Action item: Among the records below, find the lines that contain "Source" and copy each of them.

Material shown:
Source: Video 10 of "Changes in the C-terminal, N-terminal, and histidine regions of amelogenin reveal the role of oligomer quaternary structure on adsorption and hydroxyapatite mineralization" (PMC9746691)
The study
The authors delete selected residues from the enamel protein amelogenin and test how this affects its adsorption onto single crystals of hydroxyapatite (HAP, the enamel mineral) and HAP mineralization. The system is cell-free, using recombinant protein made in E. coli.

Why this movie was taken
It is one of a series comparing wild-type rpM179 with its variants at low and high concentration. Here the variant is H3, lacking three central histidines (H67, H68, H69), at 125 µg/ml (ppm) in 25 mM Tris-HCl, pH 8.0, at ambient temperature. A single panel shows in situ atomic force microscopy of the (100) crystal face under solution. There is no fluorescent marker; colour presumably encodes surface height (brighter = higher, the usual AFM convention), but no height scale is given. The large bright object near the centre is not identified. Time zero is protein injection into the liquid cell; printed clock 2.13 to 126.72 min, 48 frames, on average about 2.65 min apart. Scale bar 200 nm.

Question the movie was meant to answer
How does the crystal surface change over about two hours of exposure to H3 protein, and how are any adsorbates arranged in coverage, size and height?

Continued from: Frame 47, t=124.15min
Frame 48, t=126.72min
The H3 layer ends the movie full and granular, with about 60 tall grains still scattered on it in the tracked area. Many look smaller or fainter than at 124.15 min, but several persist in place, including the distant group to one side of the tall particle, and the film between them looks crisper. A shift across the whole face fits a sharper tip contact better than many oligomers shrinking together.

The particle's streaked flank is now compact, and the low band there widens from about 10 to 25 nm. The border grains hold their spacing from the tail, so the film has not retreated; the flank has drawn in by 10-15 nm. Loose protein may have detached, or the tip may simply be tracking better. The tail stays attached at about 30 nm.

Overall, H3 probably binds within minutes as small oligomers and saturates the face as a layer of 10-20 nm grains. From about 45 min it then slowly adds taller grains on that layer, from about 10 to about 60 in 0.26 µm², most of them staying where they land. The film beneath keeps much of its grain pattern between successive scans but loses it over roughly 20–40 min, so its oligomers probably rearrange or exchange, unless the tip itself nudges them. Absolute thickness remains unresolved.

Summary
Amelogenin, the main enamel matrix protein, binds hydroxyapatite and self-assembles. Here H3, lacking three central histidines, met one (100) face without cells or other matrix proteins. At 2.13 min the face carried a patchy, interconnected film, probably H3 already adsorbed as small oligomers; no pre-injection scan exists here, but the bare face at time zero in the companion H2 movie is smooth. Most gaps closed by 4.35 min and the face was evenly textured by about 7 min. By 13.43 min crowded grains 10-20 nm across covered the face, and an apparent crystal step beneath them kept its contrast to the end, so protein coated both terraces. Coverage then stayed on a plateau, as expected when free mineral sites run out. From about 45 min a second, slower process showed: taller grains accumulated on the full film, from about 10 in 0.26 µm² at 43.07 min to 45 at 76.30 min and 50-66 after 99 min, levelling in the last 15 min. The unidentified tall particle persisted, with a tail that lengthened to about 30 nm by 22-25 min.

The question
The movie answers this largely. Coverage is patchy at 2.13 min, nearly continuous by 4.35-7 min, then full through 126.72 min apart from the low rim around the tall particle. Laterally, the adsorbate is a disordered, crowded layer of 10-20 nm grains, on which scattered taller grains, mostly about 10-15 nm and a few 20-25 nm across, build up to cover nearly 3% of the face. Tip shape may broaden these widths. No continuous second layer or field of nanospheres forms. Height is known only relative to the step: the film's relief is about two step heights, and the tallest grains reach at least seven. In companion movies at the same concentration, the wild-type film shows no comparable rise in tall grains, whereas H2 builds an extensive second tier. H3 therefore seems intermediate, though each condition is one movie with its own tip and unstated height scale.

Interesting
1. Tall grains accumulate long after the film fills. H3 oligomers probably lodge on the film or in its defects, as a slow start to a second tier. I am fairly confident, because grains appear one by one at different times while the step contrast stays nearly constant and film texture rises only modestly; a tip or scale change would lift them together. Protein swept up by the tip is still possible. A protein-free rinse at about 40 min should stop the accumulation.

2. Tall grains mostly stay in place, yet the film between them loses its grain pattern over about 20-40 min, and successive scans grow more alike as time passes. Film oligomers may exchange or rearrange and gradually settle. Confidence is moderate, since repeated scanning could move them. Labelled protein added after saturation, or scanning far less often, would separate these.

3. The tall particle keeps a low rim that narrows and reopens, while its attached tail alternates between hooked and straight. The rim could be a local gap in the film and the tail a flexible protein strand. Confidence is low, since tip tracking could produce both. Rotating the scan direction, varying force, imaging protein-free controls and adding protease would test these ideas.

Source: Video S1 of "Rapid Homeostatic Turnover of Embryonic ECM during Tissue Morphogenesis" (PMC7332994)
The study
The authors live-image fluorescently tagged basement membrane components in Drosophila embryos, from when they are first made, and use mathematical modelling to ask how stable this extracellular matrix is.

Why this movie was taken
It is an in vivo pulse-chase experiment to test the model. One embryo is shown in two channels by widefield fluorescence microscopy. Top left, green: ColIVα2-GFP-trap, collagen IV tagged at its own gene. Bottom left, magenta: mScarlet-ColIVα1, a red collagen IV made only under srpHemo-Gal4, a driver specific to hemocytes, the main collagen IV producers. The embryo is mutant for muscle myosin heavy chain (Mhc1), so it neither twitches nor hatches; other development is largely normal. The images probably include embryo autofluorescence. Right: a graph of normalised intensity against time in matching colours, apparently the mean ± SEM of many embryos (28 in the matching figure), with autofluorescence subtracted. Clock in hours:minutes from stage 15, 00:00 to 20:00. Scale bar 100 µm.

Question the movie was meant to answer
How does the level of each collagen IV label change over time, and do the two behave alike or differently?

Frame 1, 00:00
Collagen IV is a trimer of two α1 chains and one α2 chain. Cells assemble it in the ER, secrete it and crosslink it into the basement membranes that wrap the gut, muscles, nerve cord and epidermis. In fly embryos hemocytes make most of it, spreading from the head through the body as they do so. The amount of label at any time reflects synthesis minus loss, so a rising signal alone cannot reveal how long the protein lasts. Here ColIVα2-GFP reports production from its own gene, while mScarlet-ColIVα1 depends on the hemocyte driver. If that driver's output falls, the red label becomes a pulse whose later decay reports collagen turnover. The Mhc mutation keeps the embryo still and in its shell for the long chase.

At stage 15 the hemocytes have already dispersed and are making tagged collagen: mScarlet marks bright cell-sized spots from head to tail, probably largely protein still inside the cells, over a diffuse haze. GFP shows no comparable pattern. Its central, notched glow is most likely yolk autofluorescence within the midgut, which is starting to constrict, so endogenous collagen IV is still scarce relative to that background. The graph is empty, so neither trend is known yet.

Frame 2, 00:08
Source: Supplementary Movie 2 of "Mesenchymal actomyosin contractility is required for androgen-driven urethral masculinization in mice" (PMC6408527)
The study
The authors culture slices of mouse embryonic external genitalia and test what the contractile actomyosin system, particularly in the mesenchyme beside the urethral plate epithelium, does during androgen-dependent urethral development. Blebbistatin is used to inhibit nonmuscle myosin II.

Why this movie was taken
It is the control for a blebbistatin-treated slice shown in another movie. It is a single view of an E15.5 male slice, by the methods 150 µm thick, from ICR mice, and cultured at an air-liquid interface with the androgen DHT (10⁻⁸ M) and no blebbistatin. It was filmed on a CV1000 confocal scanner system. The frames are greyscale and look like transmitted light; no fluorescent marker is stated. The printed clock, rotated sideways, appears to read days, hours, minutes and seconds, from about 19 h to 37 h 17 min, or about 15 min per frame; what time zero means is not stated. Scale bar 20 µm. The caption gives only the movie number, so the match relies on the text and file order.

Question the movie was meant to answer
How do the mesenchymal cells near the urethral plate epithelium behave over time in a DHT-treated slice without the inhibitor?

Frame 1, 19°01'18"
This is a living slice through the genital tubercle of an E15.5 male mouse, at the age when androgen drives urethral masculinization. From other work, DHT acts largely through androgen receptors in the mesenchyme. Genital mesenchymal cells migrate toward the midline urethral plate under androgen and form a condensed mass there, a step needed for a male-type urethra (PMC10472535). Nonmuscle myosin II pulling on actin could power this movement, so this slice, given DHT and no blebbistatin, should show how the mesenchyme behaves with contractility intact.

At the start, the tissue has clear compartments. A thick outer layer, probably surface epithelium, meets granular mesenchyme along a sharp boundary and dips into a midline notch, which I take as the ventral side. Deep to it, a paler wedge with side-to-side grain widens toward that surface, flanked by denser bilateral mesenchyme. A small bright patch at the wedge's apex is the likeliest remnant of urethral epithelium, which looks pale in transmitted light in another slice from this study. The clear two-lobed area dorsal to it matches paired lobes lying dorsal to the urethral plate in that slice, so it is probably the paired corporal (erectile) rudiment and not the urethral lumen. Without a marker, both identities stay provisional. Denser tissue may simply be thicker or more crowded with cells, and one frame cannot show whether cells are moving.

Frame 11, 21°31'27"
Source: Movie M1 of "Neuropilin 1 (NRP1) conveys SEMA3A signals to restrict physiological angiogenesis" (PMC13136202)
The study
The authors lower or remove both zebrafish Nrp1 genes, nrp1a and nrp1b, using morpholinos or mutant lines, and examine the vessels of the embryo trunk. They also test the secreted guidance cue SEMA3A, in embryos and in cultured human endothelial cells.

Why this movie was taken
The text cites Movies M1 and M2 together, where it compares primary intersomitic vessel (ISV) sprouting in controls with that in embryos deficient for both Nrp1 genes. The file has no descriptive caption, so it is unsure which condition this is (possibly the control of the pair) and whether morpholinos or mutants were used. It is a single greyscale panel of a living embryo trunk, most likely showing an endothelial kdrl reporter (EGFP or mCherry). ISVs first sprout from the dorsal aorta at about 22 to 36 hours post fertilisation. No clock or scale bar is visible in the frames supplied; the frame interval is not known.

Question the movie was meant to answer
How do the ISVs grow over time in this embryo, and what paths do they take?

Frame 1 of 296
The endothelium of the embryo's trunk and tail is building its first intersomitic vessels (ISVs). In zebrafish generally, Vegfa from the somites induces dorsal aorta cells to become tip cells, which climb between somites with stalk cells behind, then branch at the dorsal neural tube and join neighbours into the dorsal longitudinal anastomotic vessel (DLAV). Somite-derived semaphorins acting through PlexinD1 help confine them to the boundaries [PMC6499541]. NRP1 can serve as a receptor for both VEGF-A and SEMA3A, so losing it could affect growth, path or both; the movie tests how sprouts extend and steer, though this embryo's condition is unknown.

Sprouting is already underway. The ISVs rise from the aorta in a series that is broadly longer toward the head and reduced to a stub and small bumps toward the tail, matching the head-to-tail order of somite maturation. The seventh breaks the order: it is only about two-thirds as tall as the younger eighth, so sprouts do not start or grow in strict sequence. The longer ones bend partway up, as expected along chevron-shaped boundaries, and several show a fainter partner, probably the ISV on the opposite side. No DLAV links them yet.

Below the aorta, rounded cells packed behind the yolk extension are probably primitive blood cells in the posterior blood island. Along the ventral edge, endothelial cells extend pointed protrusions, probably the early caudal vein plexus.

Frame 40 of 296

Result of this exercise:
Source: Video 10 of "Changes in the C-terminal, N-terminal, and histidine regions of amelogenin reveal the role of oligomer quaternary structure on adsorption and hydroxyapatite mineralization" (PMC9746691)
Source: Video S1 of "Rapid Homeostatic Turnover of Embryonic ECM during Tissue Morphogenesis" (PMC7332994)
Source: Supplementary Movie 2 of "Mesenchymal actomyosin contractility is required for androgen-driven urethral masculinization in mice" (PMC6408527)
Source: Movie M1 of "Neuropilin 1 (NRP1) conveys SEMA3A signals to restrict physiological angiogenesis" (PMC13136202)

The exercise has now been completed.